Extracted data entries:

* * * *

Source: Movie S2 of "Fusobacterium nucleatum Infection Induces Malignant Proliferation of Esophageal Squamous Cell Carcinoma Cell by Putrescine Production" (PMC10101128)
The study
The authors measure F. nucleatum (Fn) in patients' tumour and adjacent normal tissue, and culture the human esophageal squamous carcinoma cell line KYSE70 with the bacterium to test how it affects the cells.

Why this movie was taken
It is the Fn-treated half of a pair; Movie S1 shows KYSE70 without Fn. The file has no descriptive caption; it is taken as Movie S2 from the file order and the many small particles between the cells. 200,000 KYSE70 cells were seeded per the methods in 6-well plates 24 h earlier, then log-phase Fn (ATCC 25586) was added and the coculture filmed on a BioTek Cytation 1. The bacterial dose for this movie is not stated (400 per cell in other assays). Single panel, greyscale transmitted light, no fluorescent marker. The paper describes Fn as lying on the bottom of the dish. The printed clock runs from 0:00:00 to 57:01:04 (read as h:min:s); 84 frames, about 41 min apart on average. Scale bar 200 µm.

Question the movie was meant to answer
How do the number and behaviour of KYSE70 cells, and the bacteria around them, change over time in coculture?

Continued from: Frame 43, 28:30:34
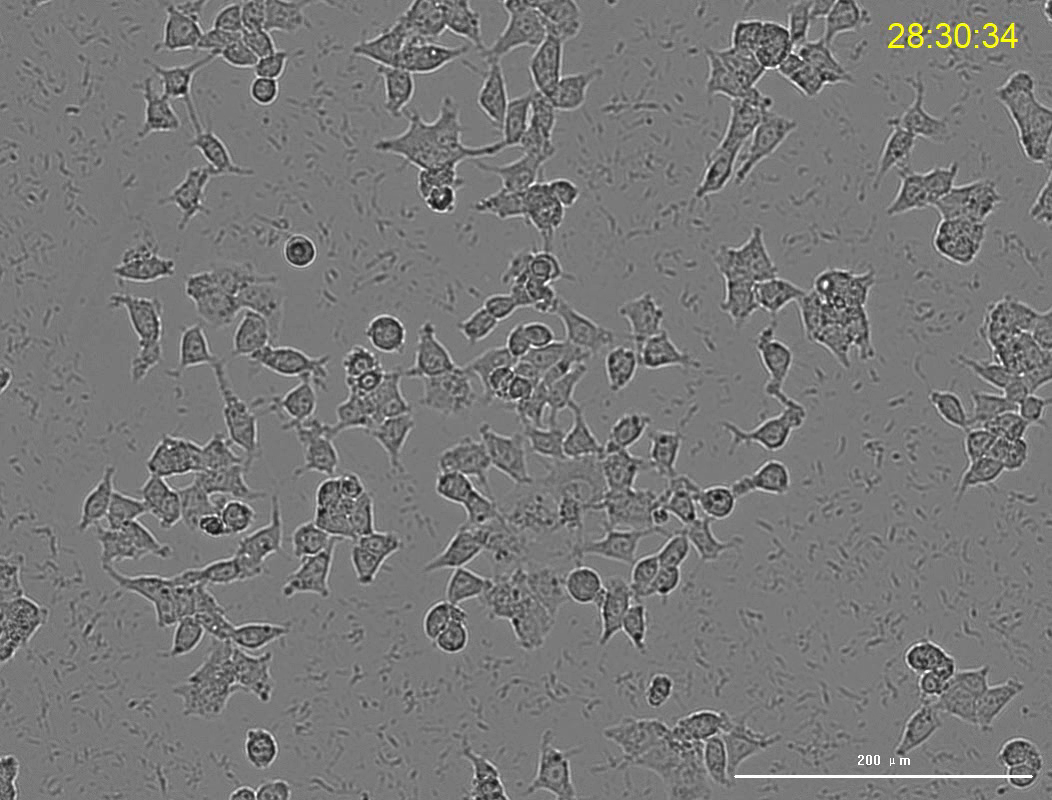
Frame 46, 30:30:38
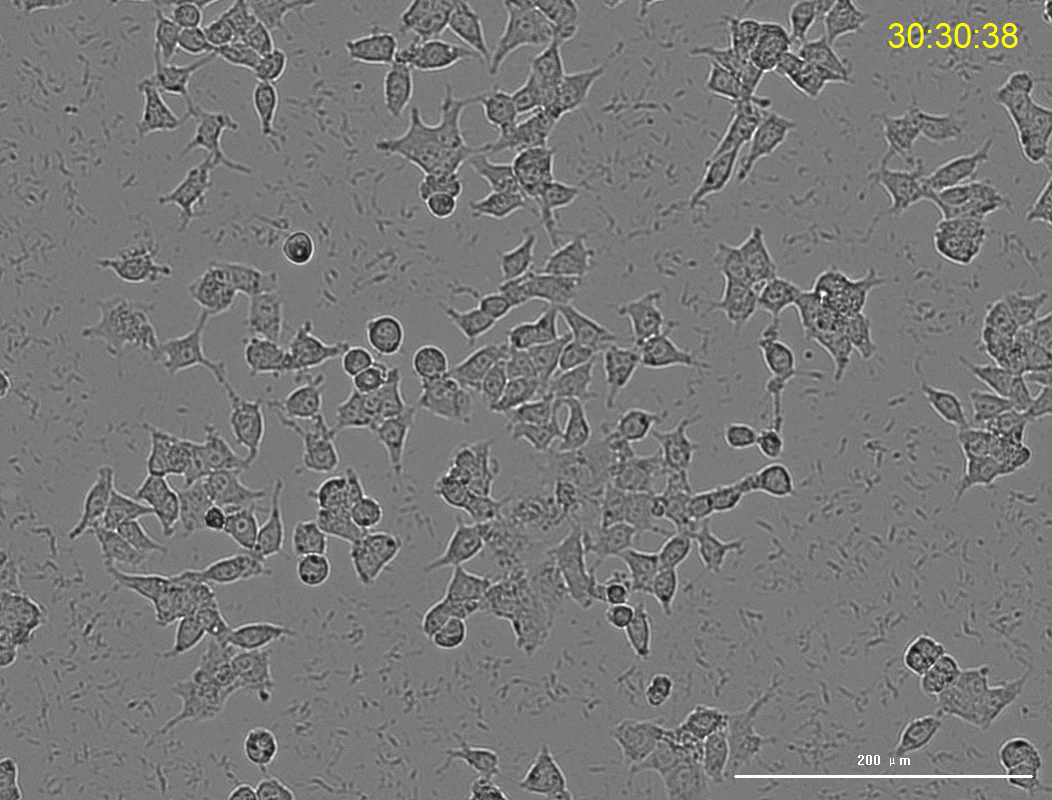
KYSE70 cells keep dividing at 30.5 h, with about four or five divisions finished or apparent in 2 h. The round cell at the central group's right edge splits by 29 h, and its daughters have flattened into a chain by 30 h. A flat cell left of centre rounds by 29 h, is cleaving at 30 h and has respread half an hour later. The angular cell on the right becomes two round cells. Small round cells in the central island also flatten into angular neighbours, probably by rebuilding integrin adhesions and junctions. Newly rounded cells nearby may divide next.

Blebbing proves reversible again: the pair below the lone centre-left cell is smooth by 29 h, though still round. That lone cell blebs once more, recovers and remains undivided.

The two dark bodies diverge. One appears to spread, supporting a viable daughter, while the other stays small, dark and compact, possibly dying.

The left-hand cell still carries its beaded clump of probable Fn rods, and similar beading lies over a flat cell in the central island. Rods have nearly gone from the dish the left-hand cell has crossed, but remain dense where no cell has been.

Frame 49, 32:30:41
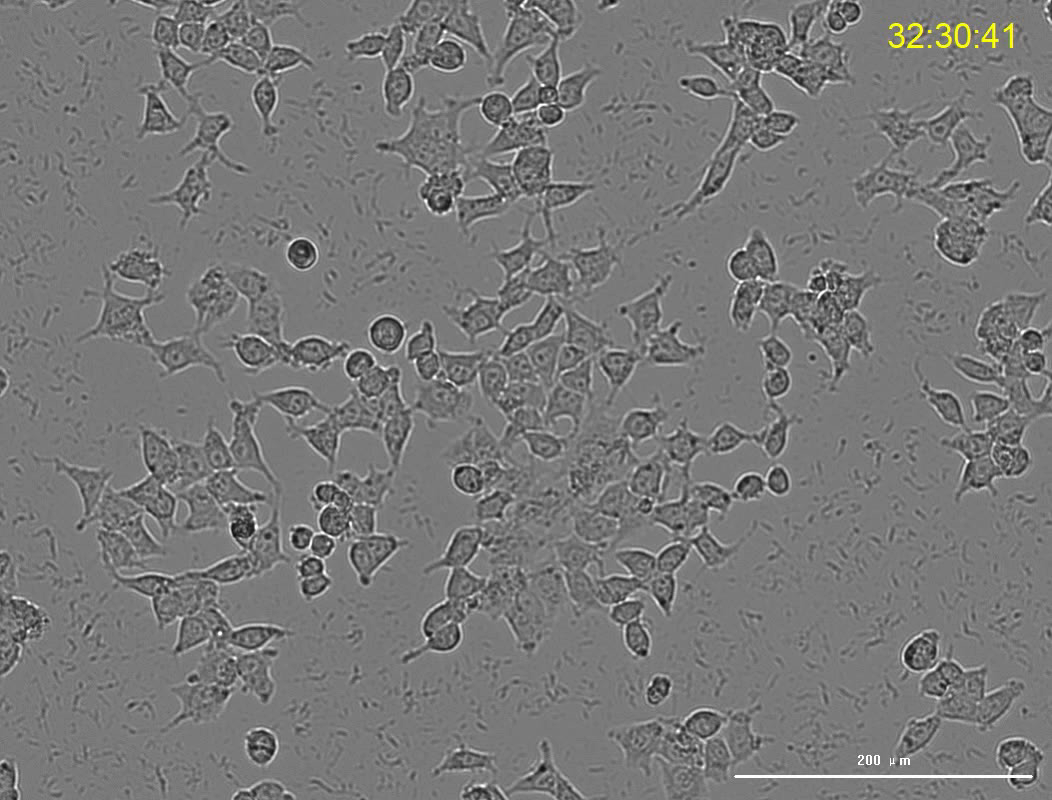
KYSE70 cells go through another dense burst of division, with about nine splits finished or apparent in 2 h, so 32 h with Fn still leaves mitosis working. The round cell at the central island's left edge is two blebbing daughters by 31 h and is spreading again by 32 h. In the stacked pair to its lower left, the bottom cell divides by 31 h, then the upper one rounds and splits by 32.5 h; such staggered timing would fit sisters drifting out of step. The round cell ending the central chain also divides, as do cells in the right-hand groups. Another cell left of the pale central area is newly round.

The lone centre-left cell remains round and undivided, possibly arrested or poorly attached. The cell just below it blebs at 32 h, then smooths.

The small dark body becomes coarse and knobbly against its neighbours, strengthening the case for death, though engulfment or overlap is possible. The mass at the left edge also roughens; blebbing or a coat of rods could do this.

Probable Fn rods remain gathered in beaded clumps on the left-hand migrating cell and on a flat cell in the central island. Dish those cells have crossed stays nearly clear, while rods lie undisturbed elsewhere.

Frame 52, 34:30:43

* * * *

- [Problem details]
Without the pictures, give back the entries exactly.

- [Solution]
Source: Movie S2 of "Fusobacterium nucleatum Infection Induces Malignant Proliferation of Esophageal Squamous Cell Carcinoma Cell by Putrescine Production" (PMC10101128)
The study
The authors measure F. nucleatum (Fn) in patients' tumour and adjacent normal tissue, and culture the human esophageal squamous carcinoma cell line KYSE70 with the bacterium to test how it affects the cells.

Why this movie was taken
It is the Fn-treated half of a pair; Movie S1 shows KYSE70 without Fn. The file has no descriptive caption; it is taken as Movie S2 from the file order and the many small particles between the cells. 200,000 KYSE70 cells were seeded per the methods in 6-well plates 24 h earlier, then log-phase Fn (ATCC 25586) was added and the coculture filmed on a BioTek Cytation 1. The bacterial dose for this movie is not stated (400 per cell in other assays). Single panel, greyscale transmitted light, no fluorescent marker. The paper describes Fn as lying on the bottom of the dish. The printed clock runs from 0:00:00 to 57:01:04 (read as h:min:s); 84 frames, about 41 min apart on average. Scale bar 200 µm.

Question the movie was meant to answer
How do the number and behaviour of KYSE70 cells, and the bacteria around them, change over time in coculture?

Continued from: Frame 43, 28:30:34
Frame 46, 30:30:38
KYSE70 cells keep dividing at 30.5 h, with about four or five divisions finished or apparent in 2 h. The round cell at the central group's right edge splits by 29 h, and its daughters have flattened into a chain by 30 h. A flat cell left of centre rounds by 29 h, is cleaving at 30 h and has respread half an hour later. The angular cell on the right becomes two round cells. Small round cells in the central island also flatten into angular neighbours, probably by rebuilding integrin adhesions and junctions. Newly rounded cells nearby may divide next.

Blebbing proves reversible again: the pair below the lone centre-left cell is smooth by 29 h, though still round. That lone cell blebs once more, recovers and remains undivided.

The two dark bodies diverge. One appears to spread, supporting a viable daughter, while the other stays small, dark and compact, possibly dying.

The left-hand cell still carries its beaded clump of probable Fn rods, and similar beading lies over a flat cell in the central island. Rods have nearly gone from the dish the left-hand cell has crossed, but remain dense where no cell has been.

Frame 49, 32:30:41
KYSE70 cells go through another dense burst of division, with about nine splits finished or apparent in 2 h, so 32 h with Fn still leaves mitosis working. The round cell at the central island's left edge is two blebbing daughters by 31 h and is spreading again by 32 h. In the stacked pair to its lower left, the bottom cell divides by 31 h, then the upper one rounds and splits by 32.5 h; such staggered timing would fit sisters drifting out of step. The round cell ending the central chain also divides, as do cells in the right-hand groups. Another cell left of the pale central area is newly round.

The lone centre-left cell remains round and undivided, possibly arrested or poorly attached. The cell just below it blebs at 32 h, then smooths.

The small dark body becomes coarse and knobbly against its neighbours, strengthening the case for death, though engulfment or overlap is possible. The mass at the left edge also roughens; blebbing or a coat of rods could do this.

Probable Fn rods remain gathered in beaded clumps on the left-hand migrating cell and on a flat cell in the central island. Dish those cells have crossed stays nearly clear, while rods lie undisturbed elsewhere.

Frame 52, 34:30:43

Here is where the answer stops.